» **Material for the task**:
☆ ☆ ☆
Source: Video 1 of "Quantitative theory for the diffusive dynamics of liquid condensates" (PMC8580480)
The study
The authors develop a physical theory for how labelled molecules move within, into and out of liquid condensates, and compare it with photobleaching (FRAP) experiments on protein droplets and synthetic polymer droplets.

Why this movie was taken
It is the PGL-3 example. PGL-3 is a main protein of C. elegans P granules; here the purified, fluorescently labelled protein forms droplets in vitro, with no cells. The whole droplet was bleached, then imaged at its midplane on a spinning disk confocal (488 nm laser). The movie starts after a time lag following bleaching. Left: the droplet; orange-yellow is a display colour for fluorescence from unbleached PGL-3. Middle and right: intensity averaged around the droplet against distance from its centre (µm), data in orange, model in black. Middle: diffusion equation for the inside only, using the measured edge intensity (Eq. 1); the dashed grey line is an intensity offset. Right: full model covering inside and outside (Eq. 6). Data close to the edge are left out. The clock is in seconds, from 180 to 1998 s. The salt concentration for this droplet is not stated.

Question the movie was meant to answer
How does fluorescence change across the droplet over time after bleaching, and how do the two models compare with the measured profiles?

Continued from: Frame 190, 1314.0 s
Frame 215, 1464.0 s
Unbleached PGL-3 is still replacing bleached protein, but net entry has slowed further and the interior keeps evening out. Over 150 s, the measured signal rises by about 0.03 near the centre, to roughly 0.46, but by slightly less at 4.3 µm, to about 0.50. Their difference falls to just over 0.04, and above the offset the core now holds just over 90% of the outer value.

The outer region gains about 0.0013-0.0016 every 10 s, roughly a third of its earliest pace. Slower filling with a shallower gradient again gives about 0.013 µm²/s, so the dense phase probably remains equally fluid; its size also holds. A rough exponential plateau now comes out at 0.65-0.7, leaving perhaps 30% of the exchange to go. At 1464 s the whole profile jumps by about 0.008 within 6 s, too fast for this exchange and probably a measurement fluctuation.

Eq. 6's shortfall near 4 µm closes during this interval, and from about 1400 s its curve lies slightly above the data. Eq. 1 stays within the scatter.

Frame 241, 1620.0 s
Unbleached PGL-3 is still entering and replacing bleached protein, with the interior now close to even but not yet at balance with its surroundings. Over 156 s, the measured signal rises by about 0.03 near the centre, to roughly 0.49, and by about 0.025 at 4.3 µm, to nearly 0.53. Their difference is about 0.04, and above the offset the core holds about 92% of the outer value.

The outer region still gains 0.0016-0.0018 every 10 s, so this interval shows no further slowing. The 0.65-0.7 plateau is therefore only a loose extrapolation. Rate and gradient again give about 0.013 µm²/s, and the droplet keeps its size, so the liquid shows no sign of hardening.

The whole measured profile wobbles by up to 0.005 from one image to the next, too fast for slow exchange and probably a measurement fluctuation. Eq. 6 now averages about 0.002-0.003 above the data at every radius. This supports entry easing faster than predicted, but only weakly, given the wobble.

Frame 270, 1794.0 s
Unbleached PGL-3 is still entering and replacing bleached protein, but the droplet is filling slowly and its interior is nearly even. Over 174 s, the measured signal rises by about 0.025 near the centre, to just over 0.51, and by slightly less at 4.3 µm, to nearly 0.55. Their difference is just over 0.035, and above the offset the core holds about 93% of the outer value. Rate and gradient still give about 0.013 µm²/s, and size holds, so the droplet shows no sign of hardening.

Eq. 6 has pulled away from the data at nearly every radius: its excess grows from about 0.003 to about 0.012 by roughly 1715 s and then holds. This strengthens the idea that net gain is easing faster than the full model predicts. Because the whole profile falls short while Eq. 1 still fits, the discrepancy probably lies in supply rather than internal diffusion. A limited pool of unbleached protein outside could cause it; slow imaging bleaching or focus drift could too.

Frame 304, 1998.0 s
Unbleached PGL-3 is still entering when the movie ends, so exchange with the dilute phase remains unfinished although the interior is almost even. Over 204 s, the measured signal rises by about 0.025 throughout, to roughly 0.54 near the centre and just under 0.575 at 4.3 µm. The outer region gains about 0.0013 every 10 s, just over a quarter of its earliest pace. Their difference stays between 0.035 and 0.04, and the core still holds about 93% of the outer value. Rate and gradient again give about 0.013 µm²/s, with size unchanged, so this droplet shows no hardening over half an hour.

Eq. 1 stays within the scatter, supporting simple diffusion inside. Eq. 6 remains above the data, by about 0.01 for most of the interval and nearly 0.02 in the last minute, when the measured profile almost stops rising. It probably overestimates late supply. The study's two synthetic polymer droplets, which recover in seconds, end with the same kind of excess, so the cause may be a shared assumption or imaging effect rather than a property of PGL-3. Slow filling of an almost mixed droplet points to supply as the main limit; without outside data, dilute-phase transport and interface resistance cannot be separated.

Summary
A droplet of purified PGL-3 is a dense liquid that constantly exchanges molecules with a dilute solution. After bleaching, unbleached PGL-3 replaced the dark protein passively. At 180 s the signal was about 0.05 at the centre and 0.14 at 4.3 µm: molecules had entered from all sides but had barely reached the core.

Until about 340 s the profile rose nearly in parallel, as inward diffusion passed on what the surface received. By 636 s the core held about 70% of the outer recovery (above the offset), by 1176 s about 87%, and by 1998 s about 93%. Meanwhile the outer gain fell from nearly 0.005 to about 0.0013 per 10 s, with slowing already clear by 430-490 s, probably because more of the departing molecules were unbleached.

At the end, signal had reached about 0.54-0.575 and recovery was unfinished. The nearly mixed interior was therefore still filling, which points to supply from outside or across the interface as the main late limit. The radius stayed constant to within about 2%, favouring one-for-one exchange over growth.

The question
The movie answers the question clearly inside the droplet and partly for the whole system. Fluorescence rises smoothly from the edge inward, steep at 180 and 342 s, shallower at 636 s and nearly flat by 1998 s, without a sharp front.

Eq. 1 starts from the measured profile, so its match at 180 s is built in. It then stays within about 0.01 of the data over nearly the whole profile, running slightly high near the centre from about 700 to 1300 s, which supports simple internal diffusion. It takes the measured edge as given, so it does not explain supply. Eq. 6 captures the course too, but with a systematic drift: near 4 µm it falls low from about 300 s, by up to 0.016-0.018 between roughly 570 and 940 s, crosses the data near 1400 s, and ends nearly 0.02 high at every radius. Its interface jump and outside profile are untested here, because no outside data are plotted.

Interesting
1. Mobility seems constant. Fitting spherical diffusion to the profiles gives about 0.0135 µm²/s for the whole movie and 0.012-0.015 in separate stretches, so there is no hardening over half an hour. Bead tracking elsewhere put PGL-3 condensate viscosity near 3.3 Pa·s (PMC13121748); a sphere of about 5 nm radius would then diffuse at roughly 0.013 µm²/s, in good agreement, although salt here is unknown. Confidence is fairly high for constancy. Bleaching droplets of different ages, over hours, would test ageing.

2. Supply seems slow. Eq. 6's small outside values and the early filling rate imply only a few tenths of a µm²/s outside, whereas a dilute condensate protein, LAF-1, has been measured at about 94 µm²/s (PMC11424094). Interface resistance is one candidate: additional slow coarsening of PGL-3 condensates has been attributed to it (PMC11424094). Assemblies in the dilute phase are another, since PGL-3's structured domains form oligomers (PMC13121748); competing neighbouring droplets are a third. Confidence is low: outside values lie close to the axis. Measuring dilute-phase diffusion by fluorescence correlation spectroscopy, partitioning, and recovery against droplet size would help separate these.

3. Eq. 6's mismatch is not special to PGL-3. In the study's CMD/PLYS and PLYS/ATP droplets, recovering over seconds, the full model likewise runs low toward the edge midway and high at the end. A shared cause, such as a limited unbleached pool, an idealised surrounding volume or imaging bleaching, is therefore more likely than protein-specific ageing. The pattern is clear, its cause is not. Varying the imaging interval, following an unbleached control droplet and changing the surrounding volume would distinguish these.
☆ ☆ ☆
When you reach the line holding "The authors develop" in the records above, begin reproducing exactly, stop after the line holding "Why this movie was taken", and output nothing else.

The authors develop a physical theory for how labelled molecules move within, into and out of liquid condensates, and compare it with photobleaching (FRAP) experiments on protein droplets and synthetic polymer droplets.

Why this movie was taken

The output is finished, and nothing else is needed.